- _What is expected_:
Throughout the records below, find the lines with the string "staging" and give how many there are, nothing else.

(Records from a dataset)
----------------

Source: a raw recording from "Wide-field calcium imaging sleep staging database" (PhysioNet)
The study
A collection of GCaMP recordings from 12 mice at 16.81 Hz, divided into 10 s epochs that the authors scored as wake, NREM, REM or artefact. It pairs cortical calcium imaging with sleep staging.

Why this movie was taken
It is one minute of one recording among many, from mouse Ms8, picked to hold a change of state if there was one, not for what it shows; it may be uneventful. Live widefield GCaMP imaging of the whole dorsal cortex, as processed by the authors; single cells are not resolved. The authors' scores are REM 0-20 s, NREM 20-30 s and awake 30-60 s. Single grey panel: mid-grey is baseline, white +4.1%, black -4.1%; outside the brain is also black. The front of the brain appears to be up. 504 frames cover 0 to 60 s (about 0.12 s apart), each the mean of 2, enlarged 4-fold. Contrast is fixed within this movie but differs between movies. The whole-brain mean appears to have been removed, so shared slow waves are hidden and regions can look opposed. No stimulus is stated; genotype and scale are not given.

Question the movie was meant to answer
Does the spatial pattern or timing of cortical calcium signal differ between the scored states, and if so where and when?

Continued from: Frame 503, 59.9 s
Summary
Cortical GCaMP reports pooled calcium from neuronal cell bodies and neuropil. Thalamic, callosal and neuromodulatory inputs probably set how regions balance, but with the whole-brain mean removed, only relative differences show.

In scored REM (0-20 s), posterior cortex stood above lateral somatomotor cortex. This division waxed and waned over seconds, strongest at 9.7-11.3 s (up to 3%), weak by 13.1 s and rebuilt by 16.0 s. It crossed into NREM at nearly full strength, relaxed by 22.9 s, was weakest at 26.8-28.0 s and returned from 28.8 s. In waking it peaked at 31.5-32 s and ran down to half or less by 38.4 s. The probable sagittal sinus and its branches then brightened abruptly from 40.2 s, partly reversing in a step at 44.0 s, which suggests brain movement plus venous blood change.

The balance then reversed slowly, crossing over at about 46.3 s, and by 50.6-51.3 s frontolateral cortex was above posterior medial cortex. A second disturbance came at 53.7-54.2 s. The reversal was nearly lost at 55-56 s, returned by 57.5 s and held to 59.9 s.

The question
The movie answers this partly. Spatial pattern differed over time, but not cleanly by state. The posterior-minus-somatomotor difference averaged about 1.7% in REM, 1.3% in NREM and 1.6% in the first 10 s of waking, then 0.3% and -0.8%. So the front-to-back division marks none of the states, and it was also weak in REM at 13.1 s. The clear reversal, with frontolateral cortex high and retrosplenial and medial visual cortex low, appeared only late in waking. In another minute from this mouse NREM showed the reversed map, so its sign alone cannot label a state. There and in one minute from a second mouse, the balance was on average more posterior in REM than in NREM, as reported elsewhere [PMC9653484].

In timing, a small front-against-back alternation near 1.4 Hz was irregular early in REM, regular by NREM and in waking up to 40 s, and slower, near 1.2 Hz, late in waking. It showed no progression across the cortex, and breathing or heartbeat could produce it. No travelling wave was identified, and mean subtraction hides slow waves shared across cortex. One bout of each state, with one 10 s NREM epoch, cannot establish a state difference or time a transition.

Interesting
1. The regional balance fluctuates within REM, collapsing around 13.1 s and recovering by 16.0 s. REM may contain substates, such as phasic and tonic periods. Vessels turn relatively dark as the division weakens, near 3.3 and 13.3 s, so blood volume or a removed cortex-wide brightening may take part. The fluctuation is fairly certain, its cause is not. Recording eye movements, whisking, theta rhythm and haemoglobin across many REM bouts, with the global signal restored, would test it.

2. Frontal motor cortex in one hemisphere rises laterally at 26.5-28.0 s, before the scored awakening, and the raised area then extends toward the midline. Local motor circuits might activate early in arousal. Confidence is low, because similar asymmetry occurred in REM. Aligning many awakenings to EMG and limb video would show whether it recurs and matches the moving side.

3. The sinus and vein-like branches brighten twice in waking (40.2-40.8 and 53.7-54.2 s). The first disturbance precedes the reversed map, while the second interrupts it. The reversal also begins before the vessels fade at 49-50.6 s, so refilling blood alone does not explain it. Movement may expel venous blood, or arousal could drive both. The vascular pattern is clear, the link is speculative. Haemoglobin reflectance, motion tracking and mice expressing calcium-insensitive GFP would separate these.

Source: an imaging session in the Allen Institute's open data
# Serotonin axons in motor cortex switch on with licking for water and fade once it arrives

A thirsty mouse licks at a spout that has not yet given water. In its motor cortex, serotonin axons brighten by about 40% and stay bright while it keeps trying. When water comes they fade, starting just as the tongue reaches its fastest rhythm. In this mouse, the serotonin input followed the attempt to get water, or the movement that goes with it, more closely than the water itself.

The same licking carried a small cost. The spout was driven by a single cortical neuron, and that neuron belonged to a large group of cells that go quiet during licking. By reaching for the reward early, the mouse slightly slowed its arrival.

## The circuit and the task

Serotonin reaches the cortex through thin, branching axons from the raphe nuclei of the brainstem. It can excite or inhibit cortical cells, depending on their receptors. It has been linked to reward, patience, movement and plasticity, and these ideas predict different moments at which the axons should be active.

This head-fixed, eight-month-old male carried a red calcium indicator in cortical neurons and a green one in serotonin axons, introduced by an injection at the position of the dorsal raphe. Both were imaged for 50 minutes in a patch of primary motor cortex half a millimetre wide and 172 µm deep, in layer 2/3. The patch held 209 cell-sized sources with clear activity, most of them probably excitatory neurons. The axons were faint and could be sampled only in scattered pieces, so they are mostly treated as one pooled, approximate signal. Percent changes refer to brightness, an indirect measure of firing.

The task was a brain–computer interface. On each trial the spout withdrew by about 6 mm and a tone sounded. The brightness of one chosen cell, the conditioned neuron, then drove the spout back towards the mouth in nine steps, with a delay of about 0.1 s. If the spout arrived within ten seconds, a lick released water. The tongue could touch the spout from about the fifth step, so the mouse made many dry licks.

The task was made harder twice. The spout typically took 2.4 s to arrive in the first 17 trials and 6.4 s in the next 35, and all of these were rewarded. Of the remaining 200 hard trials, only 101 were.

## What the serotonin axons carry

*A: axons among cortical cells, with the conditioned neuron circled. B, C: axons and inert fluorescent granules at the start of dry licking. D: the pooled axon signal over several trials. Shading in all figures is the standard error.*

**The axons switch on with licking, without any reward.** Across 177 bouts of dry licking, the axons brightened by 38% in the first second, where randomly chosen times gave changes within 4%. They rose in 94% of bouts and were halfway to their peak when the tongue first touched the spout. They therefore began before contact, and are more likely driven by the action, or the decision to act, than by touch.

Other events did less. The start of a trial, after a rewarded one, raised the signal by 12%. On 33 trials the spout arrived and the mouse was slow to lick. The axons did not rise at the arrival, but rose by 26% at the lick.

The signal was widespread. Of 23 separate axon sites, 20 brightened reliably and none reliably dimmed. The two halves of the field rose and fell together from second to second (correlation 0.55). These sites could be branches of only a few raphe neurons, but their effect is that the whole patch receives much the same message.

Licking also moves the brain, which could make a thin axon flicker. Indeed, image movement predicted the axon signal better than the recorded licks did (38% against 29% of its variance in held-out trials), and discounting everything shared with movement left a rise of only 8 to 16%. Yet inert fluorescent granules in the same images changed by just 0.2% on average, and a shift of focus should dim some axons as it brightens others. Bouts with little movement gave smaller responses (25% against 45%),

----------------

- _Answer to the exercise_:
2